### WHAT THE TASK ASKS
Of the entries below, return only those lines from the line with "Frame 13, 60 min" to the line with "Frame 15, 70 min", exactly, both included.

Data excerpts:
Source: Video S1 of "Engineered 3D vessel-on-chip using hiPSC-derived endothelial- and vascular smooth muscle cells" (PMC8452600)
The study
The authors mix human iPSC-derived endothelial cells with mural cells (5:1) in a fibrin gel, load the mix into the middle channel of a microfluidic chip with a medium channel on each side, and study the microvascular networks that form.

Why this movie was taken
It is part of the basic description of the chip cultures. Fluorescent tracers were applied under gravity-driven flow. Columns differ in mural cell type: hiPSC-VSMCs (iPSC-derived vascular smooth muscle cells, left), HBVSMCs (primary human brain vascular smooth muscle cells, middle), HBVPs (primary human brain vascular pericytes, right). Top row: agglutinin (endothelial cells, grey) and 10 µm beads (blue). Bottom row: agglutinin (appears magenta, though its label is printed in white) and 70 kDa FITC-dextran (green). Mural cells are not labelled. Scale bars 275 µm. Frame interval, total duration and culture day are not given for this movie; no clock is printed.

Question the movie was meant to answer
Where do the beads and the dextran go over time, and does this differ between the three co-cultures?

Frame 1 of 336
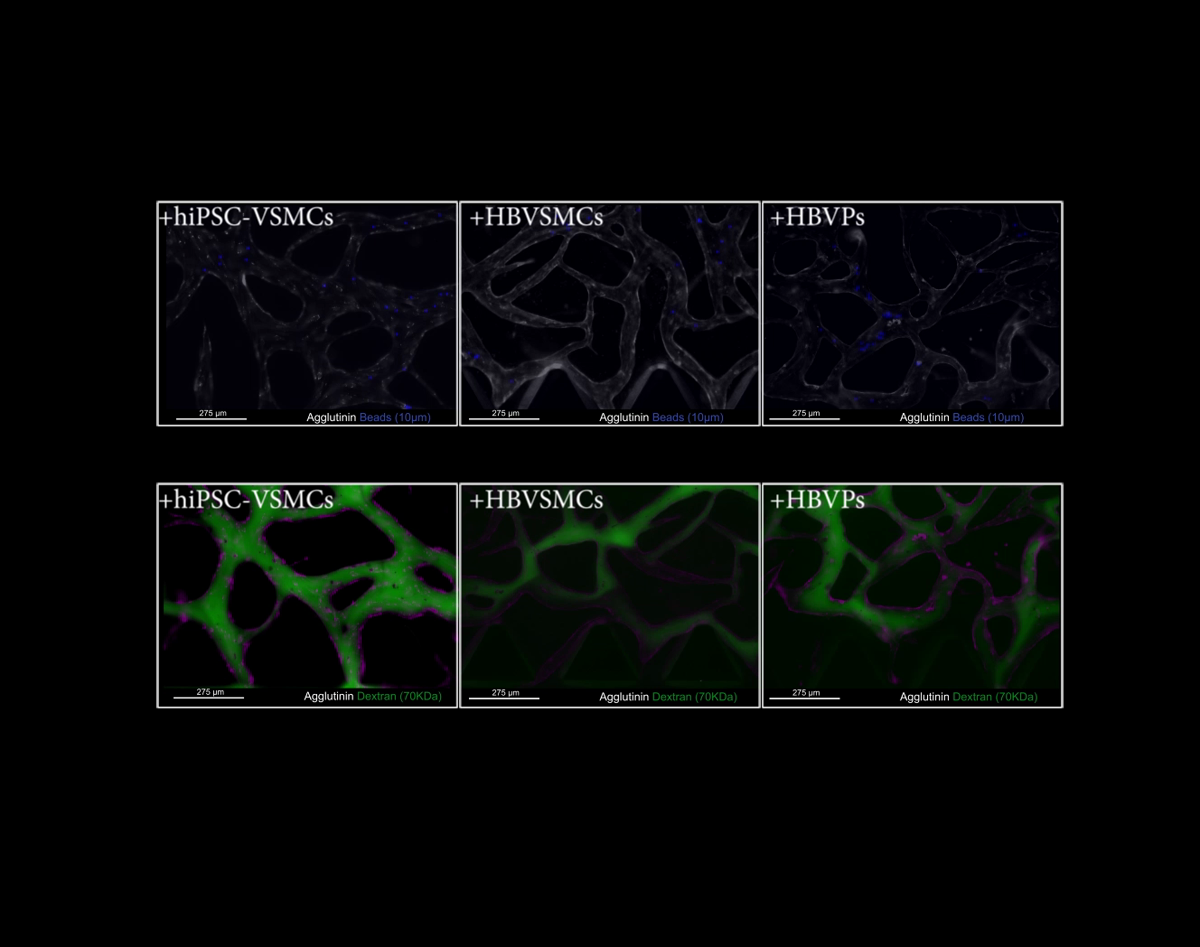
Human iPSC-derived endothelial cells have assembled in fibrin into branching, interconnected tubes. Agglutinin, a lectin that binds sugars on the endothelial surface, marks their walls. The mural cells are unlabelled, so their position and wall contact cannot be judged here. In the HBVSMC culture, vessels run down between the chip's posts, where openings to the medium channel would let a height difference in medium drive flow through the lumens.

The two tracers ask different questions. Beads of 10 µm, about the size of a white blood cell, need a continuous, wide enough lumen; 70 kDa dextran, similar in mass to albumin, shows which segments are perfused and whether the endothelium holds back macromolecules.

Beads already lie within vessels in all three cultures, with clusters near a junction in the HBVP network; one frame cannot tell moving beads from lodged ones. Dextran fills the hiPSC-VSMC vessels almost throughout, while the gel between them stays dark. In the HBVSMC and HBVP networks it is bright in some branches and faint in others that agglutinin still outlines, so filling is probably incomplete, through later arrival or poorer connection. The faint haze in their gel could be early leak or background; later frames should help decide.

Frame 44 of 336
* * *
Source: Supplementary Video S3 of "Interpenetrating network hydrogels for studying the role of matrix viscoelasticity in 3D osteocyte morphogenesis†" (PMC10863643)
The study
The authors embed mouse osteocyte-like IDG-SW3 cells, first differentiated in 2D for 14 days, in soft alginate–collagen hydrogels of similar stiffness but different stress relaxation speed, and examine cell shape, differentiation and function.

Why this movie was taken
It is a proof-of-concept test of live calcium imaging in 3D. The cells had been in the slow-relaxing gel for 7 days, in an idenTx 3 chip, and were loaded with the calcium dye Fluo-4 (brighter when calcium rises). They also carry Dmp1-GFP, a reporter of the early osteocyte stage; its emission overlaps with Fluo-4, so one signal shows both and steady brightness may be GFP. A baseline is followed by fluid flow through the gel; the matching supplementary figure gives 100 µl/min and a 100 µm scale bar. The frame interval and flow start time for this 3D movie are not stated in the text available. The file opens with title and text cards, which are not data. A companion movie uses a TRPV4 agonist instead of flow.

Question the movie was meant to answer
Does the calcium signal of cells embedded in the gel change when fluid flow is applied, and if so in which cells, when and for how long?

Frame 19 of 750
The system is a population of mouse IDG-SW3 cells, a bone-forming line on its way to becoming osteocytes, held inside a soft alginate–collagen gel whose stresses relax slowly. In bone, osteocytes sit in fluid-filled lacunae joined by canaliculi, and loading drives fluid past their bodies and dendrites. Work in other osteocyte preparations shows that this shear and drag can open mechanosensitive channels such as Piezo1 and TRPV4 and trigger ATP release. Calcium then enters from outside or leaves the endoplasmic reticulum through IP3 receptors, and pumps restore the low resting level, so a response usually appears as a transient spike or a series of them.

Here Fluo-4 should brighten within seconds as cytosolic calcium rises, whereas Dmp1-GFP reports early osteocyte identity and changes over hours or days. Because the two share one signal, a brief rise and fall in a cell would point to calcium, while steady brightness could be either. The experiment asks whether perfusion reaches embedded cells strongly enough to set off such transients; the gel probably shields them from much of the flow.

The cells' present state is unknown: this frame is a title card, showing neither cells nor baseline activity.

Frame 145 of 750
...
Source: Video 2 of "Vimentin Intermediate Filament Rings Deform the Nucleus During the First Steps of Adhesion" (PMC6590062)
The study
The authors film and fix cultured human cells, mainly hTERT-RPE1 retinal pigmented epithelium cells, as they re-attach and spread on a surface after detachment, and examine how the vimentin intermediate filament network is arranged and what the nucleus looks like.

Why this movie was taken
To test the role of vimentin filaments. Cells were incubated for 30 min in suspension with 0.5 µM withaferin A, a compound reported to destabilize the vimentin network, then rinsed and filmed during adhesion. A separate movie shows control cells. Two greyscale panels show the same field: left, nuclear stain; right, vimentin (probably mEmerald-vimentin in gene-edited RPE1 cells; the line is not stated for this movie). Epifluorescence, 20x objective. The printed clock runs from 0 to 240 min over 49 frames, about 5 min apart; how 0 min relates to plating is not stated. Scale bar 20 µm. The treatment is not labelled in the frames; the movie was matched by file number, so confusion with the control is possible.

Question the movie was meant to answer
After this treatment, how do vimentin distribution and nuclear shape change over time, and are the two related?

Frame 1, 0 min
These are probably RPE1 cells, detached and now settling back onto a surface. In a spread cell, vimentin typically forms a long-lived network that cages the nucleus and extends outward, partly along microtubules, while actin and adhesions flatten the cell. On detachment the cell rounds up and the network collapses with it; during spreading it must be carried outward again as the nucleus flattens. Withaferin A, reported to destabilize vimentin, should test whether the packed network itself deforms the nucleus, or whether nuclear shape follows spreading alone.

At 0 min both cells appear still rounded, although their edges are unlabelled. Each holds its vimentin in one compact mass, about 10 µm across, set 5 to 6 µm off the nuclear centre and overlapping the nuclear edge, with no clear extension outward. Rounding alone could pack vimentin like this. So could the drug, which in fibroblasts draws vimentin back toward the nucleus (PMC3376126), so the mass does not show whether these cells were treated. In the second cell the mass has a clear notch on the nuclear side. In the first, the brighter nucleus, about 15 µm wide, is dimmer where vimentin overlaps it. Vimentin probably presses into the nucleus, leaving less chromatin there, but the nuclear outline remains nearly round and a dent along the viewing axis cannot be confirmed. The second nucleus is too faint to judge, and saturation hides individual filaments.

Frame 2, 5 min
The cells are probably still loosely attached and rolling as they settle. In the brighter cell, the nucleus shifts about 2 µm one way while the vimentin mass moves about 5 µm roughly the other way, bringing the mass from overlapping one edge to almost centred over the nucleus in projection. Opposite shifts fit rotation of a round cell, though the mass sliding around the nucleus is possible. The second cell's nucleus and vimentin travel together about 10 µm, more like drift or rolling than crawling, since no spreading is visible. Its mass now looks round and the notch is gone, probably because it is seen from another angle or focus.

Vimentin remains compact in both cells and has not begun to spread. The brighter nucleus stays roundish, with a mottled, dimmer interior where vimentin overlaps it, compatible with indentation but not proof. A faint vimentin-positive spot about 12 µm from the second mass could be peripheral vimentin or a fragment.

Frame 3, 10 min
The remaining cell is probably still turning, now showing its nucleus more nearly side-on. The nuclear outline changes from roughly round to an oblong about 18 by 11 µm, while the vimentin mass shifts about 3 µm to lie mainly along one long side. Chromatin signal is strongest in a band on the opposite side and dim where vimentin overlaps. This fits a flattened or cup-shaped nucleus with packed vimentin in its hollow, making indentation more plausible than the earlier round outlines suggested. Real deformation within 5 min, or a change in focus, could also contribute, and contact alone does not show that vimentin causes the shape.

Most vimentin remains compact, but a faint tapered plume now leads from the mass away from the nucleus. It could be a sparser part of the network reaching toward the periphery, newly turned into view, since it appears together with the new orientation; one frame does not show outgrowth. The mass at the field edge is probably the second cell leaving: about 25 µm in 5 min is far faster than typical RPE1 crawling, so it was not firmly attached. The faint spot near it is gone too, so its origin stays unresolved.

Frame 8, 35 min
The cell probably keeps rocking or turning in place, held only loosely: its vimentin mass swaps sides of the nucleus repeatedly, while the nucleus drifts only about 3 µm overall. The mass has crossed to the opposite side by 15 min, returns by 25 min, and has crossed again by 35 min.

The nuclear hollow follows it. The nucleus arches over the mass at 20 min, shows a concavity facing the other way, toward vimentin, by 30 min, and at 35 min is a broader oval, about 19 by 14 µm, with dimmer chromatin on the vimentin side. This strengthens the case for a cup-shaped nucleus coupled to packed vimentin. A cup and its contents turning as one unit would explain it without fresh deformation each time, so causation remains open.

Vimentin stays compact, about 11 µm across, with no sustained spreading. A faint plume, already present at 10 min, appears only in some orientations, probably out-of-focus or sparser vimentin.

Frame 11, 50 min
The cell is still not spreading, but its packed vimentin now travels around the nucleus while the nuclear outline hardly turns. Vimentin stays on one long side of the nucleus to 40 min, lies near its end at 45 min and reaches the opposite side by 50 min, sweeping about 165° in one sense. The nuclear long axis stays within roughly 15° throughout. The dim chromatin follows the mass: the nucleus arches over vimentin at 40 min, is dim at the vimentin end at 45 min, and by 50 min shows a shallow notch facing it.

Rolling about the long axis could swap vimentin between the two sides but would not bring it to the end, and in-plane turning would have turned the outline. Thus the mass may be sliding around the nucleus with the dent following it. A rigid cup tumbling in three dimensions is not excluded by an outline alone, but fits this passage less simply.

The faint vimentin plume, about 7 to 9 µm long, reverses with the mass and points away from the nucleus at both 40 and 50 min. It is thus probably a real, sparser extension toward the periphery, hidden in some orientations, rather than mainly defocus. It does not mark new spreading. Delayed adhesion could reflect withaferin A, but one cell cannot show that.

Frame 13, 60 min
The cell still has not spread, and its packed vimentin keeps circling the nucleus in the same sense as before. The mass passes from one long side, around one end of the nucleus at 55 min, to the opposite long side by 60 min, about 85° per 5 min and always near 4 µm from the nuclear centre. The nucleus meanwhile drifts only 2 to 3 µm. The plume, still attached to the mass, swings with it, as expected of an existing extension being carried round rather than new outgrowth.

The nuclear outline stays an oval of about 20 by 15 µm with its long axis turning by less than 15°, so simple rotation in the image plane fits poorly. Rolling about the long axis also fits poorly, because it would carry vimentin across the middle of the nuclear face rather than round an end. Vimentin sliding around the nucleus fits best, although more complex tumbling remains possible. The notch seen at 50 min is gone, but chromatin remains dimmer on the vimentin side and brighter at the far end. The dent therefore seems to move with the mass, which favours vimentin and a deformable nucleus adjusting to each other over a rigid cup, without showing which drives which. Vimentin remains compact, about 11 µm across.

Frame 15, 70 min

### EXPECTED ANSWER
Frame 13, 60 min
The cell still has not spread, and its packed vimentin keeps circling the nucleus in the same sense as before. The mass passes from one long side, around one end of the nucleus at 55 min, to the opposite long side by 60 min, about 85° per 5 min and always near 4 µm from the nuclear centre. The nucleus meanwhile drifts only 2 to 3 µm. The plume, still attached to the mass, swings with it, as expected of an existing extension being carried round rather than new outgrowth.

The nuclear outline stays an oval of about 20 by 15 µm with its long axis turning by less than 15°, so simple rotation in the image plane fits poorly. Rolling about the long axis also fits poorly, because it would carry vimentin across the middle of the nuclear face rather than round an end. Vimentin sliding around the nucleus fits best, although more complex tumbling remains possible. The notch seen at 50 min is gone, but chromatin remains dimmer on the vimentin side and brighter at the far end. The dent therefore seems to move with the mass, which favours vimentin and a deformable nucleus adjusting to each other over a rigid cup, without showing which drives which. Vimentin remains compact, about 11 µm across.

Frame 15, 70 min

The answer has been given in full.